## Required work
Transcribe exactly the lines that fall between the one holding "The stabilised filament is" and the one holding "Frame 11, 05:00", inclusive, from the entries below.

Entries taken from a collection

────────

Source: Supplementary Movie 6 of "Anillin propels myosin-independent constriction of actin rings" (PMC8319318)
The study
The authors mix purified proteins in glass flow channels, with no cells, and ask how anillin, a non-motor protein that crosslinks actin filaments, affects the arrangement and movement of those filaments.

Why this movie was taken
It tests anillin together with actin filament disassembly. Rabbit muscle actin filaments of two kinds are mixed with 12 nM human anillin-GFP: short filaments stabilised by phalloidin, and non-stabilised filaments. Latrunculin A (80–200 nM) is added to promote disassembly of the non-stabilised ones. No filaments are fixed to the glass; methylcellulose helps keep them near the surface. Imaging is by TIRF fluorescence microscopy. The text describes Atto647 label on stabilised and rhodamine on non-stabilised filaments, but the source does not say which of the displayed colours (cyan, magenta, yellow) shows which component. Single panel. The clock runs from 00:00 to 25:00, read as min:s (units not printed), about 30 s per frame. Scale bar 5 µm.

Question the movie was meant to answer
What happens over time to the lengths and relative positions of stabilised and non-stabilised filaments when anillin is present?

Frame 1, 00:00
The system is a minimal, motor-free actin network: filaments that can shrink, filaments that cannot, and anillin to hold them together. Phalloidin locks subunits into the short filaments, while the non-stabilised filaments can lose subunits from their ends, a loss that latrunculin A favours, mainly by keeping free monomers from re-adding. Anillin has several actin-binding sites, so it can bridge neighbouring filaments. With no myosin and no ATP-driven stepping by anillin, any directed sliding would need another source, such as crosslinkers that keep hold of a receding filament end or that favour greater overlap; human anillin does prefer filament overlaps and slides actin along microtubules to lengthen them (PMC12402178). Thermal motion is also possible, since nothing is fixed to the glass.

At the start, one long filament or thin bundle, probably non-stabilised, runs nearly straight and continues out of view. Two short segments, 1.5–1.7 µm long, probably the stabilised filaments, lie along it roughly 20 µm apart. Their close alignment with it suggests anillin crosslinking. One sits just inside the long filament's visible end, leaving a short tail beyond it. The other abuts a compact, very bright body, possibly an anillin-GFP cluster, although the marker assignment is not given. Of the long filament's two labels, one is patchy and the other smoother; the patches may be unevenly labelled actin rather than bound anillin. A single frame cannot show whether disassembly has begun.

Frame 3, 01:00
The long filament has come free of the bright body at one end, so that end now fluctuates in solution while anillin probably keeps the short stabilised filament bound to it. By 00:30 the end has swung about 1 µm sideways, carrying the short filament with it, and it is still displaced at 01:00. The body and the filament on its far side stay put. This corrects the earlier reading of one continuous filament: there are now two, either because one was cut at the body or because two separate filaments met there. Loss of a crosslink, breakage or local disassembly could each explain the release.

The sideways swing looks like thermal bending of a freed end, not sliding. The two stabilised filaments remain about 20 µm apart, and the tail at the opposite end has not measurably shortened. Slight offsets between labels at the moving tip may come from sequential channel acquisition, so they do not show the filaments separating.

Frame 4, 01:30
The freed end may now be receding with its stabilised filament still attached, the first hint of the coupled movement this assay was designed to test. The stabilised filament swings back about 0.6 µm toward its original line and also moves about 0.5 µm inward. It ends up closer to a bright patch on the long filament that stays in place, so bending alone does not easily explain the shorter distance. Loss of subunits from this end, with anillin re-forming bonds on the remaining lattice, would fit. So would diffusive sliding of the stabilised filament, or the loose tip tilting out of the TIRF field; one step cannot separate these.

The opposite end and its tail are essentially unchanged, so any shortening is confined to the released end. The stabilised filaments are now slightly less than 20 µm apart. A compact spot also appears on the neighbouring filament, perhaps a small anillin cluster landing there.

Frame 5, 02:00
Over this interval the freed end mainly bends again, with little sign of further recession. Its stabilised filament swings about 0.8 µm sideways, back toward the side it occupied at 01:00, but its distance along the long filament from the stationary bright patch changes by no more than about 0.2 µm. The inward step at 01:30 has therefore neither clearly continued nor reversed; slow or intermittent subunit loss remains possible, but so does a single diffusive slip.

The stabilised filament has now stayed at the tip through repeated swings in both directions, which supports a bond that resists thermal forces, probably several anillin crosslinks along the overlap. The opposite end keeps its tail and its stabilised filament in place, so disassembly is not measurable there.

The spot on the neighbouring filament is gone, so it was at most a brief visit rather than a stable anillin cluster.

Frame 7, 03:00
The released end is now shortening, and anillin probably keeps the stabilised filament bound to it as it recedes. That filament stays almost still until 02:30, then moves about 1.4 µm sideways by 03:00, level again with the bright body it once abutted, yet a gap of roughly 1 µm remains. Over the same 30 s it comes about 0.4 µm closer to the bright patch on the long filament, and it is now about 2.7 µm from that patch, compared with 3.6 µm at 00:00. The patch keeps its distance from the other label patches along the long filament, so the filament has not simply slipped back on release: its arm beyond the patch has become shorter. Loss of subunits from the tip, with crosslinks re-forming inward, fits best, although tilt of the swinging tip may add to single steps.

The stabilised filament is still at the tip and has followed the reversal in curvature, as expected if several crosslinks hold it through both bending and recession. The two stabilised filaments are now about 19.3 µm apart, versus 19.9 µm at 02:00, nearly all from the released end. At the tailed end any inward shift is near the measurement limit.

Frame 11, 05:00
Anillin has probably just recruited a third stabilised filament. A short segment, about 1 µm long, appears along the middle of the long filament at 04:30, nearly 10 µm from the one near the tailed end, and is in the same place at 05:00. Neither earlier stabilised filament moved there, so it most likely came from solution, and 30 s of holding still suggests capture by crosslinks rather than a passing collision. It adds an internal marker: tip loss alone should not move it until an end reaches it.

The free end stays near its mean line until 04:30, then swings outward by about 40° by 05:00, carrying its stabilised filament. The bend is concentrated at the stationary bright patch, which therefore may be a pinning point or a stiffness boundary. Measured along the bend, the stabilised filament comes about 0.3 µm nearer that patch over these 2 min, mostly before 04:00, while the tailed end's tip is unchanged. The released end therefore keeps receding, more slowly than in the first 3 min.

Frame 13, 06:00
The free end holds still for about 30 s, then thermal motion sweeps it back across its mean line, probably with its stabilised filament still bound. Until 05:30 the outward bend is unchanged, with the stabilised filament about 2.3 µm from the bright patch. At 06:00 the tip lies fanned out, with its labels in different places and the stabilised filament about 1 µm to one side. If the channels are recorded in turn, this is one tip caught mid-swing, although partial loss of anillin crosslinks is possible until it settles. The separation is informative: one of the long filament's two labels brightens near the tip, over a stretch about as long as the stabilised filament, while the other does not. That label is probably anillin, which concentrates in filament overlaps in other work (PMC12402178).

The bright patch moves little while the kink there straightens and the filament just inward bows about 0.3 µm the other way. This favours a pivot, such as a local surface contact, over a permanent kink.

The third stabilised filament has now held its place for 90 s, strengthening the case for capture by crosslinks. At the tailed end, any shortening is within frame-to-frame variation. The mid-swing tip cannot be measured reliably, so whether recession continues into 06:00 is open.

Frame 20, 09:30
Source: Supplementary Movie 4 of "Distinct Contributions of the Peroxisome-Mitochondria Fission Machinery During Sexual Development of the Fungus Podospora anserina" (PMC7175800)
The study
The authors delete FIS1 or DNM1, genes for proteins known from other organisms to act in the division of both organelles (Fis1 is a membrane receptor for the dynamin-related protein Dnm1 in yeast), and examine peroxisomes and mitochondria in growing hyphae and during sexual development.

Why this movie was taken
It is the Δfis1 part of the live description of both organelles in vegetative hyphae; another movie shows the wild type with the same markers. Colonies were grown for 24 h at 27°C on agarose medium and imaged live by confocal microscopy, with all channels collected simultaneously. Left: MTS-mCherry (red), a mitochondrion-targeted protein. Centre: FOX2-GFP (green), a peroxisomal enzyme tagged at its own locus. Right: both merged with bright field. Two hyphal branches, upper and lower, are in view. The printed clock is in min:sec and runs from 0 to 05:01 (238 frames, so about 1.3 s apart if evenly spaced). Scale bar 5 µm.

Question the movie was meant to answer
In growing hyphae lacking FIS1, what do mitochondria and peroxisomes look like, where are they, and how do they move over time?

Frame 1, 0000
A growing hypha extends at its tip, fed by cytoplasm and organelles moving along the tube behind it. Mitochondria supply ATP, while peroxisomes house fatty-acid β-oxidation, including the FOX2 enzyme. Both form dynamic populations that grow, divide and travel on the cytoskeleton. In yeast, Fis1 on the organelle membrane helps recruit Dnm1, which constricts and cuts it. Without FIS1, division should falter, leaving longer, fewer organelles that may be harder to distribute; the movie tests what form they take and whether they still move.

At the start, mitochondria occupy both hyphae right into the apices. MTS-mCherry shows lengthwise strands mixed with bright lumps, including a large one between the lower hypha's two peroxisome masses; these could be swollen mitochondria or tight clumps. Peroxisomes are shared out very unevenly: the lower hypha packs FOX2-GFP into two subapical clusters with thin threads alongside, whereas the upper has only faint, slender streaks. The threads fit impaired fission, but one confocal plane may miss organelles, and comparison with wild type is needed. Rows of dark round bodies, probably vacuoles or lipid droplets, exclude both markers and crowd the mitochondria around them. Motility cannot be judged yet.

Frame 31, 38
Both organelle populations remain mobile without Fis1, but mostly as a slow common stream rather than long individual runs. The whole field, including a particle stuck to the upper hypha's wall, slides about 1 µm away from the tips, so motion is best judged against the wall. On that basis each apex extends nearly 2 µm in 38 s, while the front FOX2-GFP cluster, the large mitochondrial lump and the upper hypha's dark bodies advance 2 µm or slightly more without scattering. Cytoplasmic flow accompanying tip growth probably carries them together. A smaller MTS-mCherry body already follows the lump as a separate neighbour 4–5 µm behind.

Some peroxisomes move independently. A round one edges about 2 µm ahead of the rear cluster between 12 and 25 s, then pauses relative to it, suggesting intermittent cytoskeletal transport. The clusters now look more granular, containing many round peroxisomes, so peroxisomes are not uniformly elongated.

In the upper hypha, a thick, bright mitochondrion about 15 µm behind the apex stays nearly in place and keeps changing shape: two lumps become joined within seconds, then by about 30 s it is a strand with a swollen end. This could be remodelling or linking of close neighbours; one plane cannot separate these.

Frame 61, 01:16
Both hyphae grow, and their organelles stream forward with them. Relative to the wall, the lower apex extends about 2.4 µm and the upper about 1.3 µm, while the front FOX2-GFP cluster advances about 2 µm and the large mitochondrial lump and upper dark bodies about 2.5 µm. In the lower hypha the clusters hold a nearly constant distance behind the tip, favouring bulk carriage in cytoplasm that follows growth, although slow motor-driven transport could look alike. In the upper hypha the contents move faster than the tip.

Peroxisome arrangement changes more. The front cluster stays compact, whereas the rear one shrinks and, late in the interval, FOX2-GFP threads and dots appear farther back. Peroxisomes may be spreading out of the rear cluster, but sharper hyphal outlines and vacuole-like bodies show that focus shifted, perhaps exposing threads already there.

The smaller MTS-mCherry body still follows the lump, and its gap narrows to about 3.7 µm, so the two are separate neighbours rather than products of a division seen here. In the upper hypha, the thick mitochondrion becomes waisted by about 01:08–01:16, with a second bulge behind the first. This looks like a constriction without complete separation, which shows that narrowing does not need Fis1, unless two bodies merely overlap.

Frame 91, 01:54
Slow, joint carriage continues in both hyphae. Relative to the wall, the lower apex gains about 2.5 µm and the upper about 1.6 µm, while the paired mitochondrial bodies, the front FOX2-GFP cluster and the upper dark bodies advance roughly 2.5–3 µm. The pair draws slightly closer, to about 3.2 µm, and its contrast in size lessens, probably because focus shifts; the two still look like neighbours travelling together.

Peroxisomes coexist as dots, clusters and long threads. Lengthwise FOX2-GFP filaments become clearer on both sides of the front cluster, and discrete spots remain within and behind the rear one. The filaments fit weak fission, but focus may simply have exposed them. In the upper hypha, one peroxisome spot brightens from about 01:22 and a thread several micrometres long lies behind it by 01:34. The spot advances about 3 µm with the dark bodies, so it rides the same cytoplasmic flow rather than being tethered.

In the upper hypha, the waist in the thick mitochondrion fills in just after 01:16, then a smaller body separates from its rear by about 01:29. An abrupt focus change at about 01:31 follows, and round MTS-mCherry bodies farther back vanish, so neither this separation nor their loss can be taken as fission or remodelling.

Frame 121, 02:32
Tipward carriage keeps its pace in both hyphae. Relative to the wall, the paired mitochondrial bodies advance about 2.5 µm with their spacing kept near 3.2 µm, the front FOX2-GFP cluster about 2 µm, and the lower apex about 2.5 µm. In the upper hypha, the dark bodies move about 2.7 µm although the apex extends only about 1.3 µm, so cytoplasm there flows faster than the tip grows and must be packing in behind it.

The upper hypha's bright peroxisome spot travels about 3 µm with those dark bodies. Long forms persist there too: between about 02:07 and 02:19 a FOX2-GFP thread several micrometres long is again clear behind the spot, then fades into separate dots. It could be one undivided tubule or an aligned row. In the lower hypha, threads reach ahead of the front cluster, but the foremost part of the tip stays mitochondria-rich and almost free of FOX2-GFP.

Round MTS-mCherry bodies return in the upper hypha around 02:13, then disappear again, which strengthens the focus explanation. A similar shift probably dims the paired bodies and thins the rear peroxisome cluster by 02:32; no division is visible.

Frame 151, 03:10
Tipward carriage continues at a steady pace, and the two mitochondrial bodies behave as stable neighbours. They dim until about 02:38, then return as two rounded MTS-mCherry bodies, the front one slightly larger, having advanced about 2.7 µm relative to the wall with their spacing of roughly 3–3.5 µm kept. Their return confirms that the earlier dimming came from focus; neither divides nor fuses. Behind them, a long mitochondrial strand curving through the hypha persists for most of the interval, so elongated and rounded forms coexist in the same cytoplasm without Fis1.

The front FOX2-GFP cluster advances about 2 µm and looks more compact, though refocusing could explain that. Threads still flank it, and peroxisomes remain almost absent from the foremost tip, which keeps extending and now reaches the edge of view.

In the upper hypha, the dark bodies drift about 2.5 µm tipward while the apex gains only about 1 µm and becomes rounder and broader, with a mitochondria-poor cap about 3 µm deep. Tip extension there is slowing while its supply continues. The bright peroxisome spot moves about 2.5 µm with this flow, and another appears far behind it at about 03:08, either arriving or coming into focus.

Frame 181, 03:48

────────

## Response
The stabilised filament is still at the tip and has followed the reversal in curvature, as expected if several crosslinks hold it through both bending and recession. The two stabilised filaments are now about 19.3 µm apart, versus 19.9 µm at 02:00, nearly all from the released end. At the tailed end any inward shift is near the measurement limit.

Frame 11, 05:00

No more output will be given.